“You’re living the dream.”
“I wish I lived your life.”
“I’m jealous! You have such a perfect life”
Life. Perfection. Goals. Dreaming.
This, however, is not a reality- Rather, it’s not my reality.
Last year, I wrote a post about blogging and how it can often be perceived that bloggers, irrespective of what genre or niche they are in (food, lifestyle, fitness, travel or a combination of several) all have a perfect life. From my perspective, this is anything but the truth.
Unless you’re writing a novel-length blog post on a daily basis, the majority of your posts will be a minor snippet of what your life really entails- Sort of like the highlights reel. If you put it into perspective, We also need to take into consideration blogs which solely share recipes, fitness workouts or home decor ideas- They may include some story or memory within their post but more often than not- They know their audience and they are there for the recipe.
On TBMW, whilst I’ve shifted to sharing more recipes over random daily content, I still make it a point to include relevant commentary within those posts and also in my weekly catch up posts. While I’m fortunate to be calling this baby my ‘job’, it still takes a ton of hard work, time and commitment.
It absolutely grinds my gears when I get comments or emails from fellow bloggers and readers assuming I have some perfect life outside of blogging, in which my days are spent having tea parties with unicorns and nights out with a taco in my hand.
You don’t hear about parts of my life where a messy divorce is happening between high school friends.
You don’t hear about the parts about coming to terms to getting bashed through a hate crime.
You don’t hear about the family struggles going on and how I daily about the health and wellbeing of my mum.

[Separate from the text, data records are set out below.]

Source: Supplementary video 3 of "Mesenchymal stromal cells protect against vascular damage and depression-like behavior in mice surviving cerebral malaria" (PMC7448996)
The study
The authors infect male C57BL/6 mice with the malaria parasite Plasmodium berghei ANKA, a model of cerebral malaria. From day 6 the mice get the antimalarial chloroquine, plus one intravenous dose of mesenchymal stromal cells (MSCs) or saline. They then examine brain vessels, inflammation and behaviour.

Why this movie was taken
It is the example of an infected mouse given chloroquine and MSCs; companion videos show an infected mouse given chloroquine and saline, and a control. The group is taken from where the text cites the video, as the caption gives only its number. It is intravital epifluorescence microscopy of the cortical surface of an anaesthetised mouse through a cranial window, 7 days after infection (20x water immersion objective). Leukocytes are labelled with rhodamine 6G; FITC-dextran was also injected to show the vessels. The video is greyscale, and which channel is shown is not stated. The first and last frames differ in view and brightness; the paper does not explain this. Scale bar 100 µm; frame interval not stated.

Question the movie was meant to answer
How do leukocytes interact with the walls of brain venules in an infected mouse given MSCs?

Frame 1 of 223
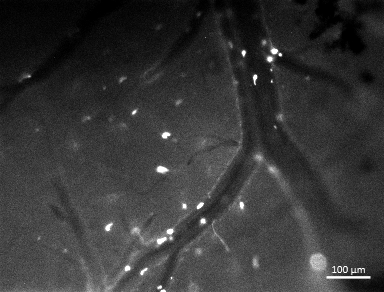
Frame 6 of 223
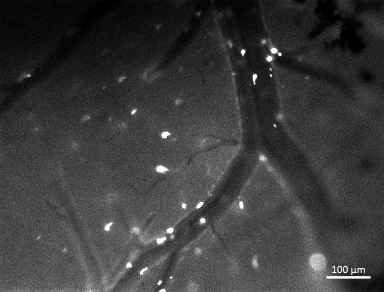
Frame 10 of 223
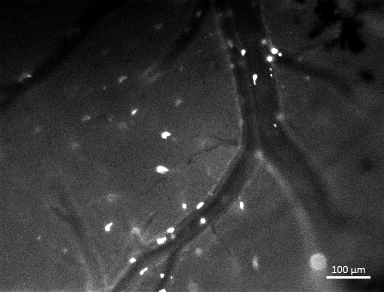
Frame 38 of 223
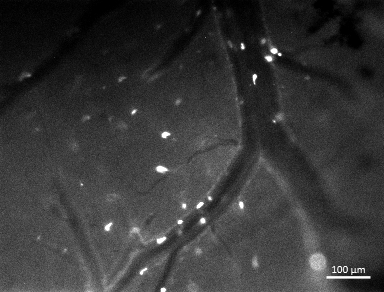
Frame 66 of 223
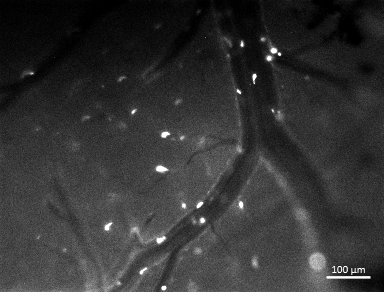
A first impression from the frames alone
A dim leukocyte creeps continuously along the branch and slows fourfold beside an adherent cell. The notes did not follow this cell. A faint, soft-edged body lies just downstream of the lower bright group in frame 1. It can be matched in nearly every sampled close-up (1, 10, 20, 26, 32, 38, 51, 66, 108, 121, 140, 157), always further toward the trunk. The total is roughly 150 µm in 156 frames, about 1 µm per frame, well below the 5-8 µm per frame of rollers on the same wall. The pace is uneven: about 40 µm in frames 20-51, only about 12 µm in frames 66-108 while next to the bright rounded cell, then about 70 µm in frames 108-157 after passing around it. Inference: the slow, persistent travel resembles integrin-dependent intraluminal crawling, as described for patrolling monocytes and T cells, more than selectin rolling. The slowing may be cell-cell contact, a local adhesive patch or a low-shear wake. If real, this is a third kind of wall interaction besides rolling and arrest, and a rolling/adherent count would misclassify it. Weak points: the cell is dim, focus drifted in frames 70-94, and more than one cell could be linked.

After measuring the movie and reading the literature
Slow-rolling white blood cell pauses beside stuck one
One faint white blood cell really does inch about 150 µm along a mouse brain vein, with its longest pause beside a stuck cell that it then swings around, but its stop-and-go motion and probable speed fit ordinary slow rolling better than crawling or a third kind of attachment.

A leukocyte on an inflamed venule can roll, slow, pause, stick or crawl. The first reader proposed that one dim cell crawls and is slowed by an adherent neighbour. What would decide between crawling and rolling, a known frame interval and a selectin or integrin block, is missing, so the mechanism stays untested.

The track is real, for one cell. A registered kymograph shows one unbroken ridge from frame 1 to 157. The cell covers about 150 µm: 1.37 µm/frame in frames 20-51, 0.35 in 66-108 and 1.34 in 108-157, the fourfold slowing described. A seed-free check confirms that it then swings from about 180° to 57° round the bright cell, at 12-14 µm in frames 106-118, and leaves downstream. This looks like contact, but the cells are barely resolved and depth is unknown.

The interpretation is not supported. Only 1 of the cell's 3 slow runs is beside that bright cell, though it is the longest; the others lie 80 and 65 µm away. The cell also makes forward jumps of 8-9 µm in one frame. One other cell, on the opposite wall, creeps at 0.79 µm/frame, then 1.97, then 5.42, so creeping and rolling can be phases of one cell. I tracked only that one through the change. In the saline-treated infected mouse wall cells also park, creep and release, seen but not counted. The control movie resolves no tracks.

Speed is the best discriminator and rests on inference. Narrow oscillations of 2-6 frames occur in all three movies. If they are breathing or heartbeat, the cell moves at about 5-20 µm/s, like published slow rolling at 4.7-6.3 µm/s in this infection. Aliasing is not excluded. I put slow rolling with pauses at 70% and crawling at 15%.

Whether the adherent cell causes its pause is open. One more cell parks 20-23 µm upstream of it for 27 frames. A faint body seems to pass without a comparable pause, but I could not hold it with a tracker. An adhesive patch, narrowing or low-shear wake would look the same.

The source paper counts rolling and adherent cells only. Under its definitions this cell is rolling, not adherent, so the claimed misclassification does not follow. Slow rolling in this model is known (PMC4102563). What is left is one attractive event, needing many passages at a known frame interval, against matched empty wall.

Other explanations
1. Integrin-dependent crawling (patrolling monocyte or T cell). For: persistence, long pause, hugging. Against: probable speed, one-frame jumps, and one neighbour that passes from creep to roll. Untested by blocking. About 15%.
2. Contact with the adherent cell causes that one pause. For: 12-17 µm separation and a swing of about 120° round it, confirmed without seeds; a second cell arrives at frame 130 and stays parked 20-23 µm upstream to the end, 27 frames; in the kymograph one wall cell waits just upstream of the upper adherent cell in frames 102-111. Against: 2 of the tracked cell's 3 slow runs are far from it; in the kymograph a faint body passes the site in frames 26-40 at about 1.5 µm/frame, although a follower failed to hold that body, so this counter-example is weak. About 40%.
3. Adhesive patch, branch narrowing or low-shear wake at that place. Cannot be separated from 2. About 45% as the cause of that pause.
4. Several cells linked as one: ridge continuous. About 3%.
5. Focus drift creates the slowing: drift spans 70-94, slowing runs from about 59 to 106. About 4%; it does blur positions in that stretch.

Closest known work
PMC4102563 (opened), the nearest: two-photon imaging in the same P. berghei ANKA model; monocyte rolling slows from 22.9 to 6.3 µm/s as disease progresses, 4.7 µm/s in severely inflamed venules. Same: slow rolling in brain venules of this infection. Differs: myeloid reporter, no chloroquine or MSCs, no path round an adherent cell in the passages I read. 
PMC3919751 (opened): rolling at 4.6-7.3 µm/s after LPS in mesenteric veins; E-selectin discussed as the cause. 
PMC5332504 (opened): crawling CX3CR1-GFP monocytes in spinal cord vessels in EAE; the crawling alternative, not malaria. 
PMC3603207 (opened): neutrophil crawling scored in µm/min, rolling at 55-64 µm/s. 
Left as new: only one example of a cell swinging round an adherent one; searches on cell-cell interaction found no direct match in titles and abstracts, which is weak evidence of absence.

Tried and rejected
Linking of several cells: rejected. Drift or splicing: shifts about 1 px, no duplicate frames, field changes only after frame 157. Focus drift as sole cause: slowing outlasts it. Slow only beside the bright cell: rejected, 3 slow runs, 1 beside it. Seed bias in the swing: tested without seeds and it persists. Following the faint second body: failed, it was lost and the follower jumped to the tracked cell. Control movie as a negative: not usable. First registration script failed and was rerun.

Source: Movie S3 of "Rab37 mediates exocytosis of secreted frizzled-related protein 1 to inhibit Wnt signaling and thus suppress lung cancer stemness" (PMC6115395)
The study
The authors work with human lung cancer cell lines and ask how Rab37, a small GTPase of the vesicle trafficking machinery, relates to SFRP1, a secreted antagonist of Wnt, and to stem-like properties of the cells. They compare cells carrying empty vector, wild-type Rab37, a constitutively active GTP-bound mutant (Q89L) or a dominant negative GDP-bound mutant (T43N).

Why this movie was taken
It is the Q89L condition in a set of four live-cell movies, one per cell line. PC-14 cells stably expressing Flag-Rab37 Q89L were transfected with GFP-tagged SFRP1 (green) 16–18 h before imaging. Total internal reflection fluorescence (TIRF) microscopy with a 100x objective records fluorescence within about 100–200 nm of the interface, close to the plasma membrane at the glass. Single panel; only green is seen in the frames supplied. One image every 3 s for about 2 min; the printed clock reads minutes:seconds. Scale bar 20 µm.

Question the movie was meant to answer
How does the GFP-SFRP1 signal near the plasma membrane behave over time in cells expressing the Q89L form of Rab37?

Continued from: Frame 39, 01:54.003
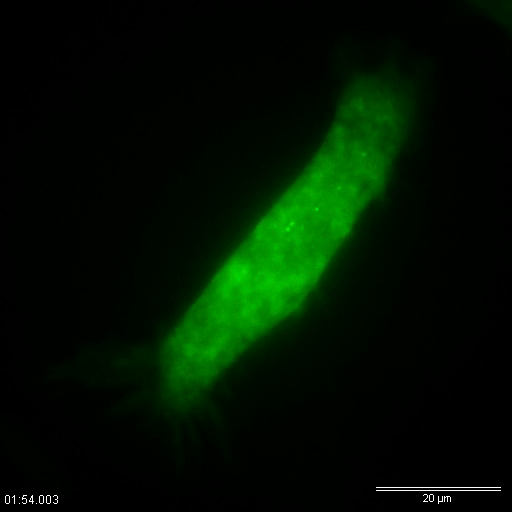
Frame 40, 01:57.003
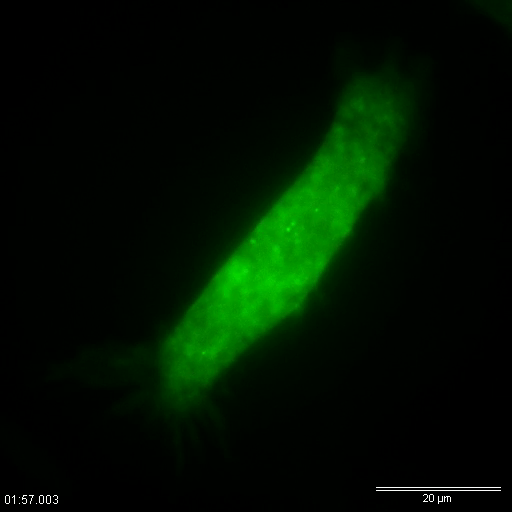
The cell shows compact SFRP1 puncta again ahead of both carriers that had vanished by 111–114 s, which weakens the case that those losses were fusions. One sharp punctum now sits at the mid-cell edge, about 1.6 µm beyond where the edge carrier was last clear at 111 s. Another lies near the process-bearing end, about 1.8 µm beyond its last position at 108 s. Both displacements carry on toward the process-bearing end, as the earlier runs did, so each is probably the same loaded vesicle that kept moving slightly deeper and then returned. Fresh carriers could have arrived instead, since the tracks have gaps.

The bright mid-cell pair holds position and stays sharp, still consistent with tethering, while a nearby carrier dims in place. Toward the opposite end, two carriers dim and shift: one about 0.9 µm back toward mid-cell, the other about 0.5 µm or less. Such short movements fit confinement or a change of motor, and their dimming probably reflects a small increase in depth. No spreading cloud appears, so after nearly two minutes this Q89L cell shows active SFRP1 traffic at its membrane, but not resolved secretion.

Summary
PC-14 cells make SFRP1 for export, and secretory carriers normally take such protein to the plasma membrane, guided by Rabs. Here GFP-SFRP1 filled a broad, mottled pool and a small set of compact puncta, probably vesicles near the basal membrane. One carrier, if it is the same throughout, ran about 16 µm along the cell margin from 6 to 54 s, in bursts of 0.3–0.7 µm/s with pauses. It waited at the mid-cell edge until 87 s, then moved back 4–5 µm by 111 s. A slow mid-cell carrier sped up by 66 s. By 93 s carriers from both ends had moved inward, but by 99 s one had reversed and the other stopped. Several mid-cell carriers stayed nearly still, as if tethered. Many dimmed and recovered in place (30–33, 48–51, 72–75 and 81–84 s), which fits movement in depth better than emptying. Puncta lost at 111–114 s were followed at 117 s by compact ones farther along the same paths. No spreading cloud of released SFRP1 was seen, and the broad pool showed no loss.

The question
The movie answers partly. In this Q89L cell, GFP-SFRP1 near the membrane is dynamic: puncta appear, disappear, brighten, dim, pause and travel, while a broad signal persists. Movement is best seen at 6–27, 36–48, 57–66 and 87–108 s, and exchange with the near-membrane layer at 72–84 and 111–117 s. Puncta neither steadily accumulate nor run out. Fusion is not shown: flares and losses are compatible with it, but several were followed by a punctum at the same site, and 3 s sampling could miss rapid release. One site toward the process-bearing end flickers at almost every image from 24 to 99 s, so single-interval changes should not be read as events. In the companion movies, the brightest puncta had a nearest match 0.5–2.2 µm away in the next image about 24% of the time here, against 13% with wild-type Rab37, 4% with empty vector and 2% with T43N. That fits greater mobility with active Rab37. With one cell each, and with cell shape, punctum density and image quality differing, and no visible Rab37 signal, it cannot show that active Rab37 is the cause.

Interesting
1. Carriers repeatedly occupy one mid-cell region, seen from 0 to 117 s. It could be a docking site, or simply lie above Golgi or recycling membranes. Recurrence is fairly certain, its cause is not. Faster TIRF with exocyst, Golgi and recycling-endosome markers would help, plus pH-sensitive SFRP1 to reveal fusion.

2. Carriers stop, restart and reverse, and often leave after lingering near the membrane. Their speeds are below the 1.2–1.7 µm/s runs of Rab6 secretory vesicles in HeLa cells (PMC7710357), perhaps because pauses within each 3 s interval are averaged in, or because actin carries some of them. Active Rab37 may support recruitment without committing vesicles to fuse, or some may be endocytic. I am moderately sure of the motion, unsure of the reason. Labelled Rab37 and microtubules, nocodazole, motor inhibition and an endocytic tracer would separate these.

3. One flank of the process-bearing end draws in by about 1.1–1.6 µm between 0 and 117 s, mostly after 30 s, while its tip hardly moves; the opposite end also recedes by up to about 1 µm. Thin processes remain at both ends, suggesting retraction fibres. They carry some signal, which could be surface SFRP1, since sFRP1 accumulates on heparan sulfate in Xenopus embryos (PMC9363125). Confidence is moderate for the shape change and low for its cause, as a height change could mimic it. Longer imaging with membrane and adhesion markers, and surface anti-GFP staining without permeabilisation, would test it.

You don’t hear about waking up sweating almost daily due to panic attacks from last year.
You don’t hear about how I have trouble sleeping worrying that my sister’s going to get taken advantage of again.
You don’t hear about the hours spent trying to call Iran to speak to my grandmother to make sure she’s taking her vitamins, remembering to eat and taking care of herself.
You don’t hear about waking up to a message telling you she’s been hit by a car and hell suddenly sounds appealing.
These are things I’m dealing with on a daily basis. This assumptions and accusations of perfection are not warranted.
If these instances are what you call or consider to be a ‘perfect life’- I don’t want one.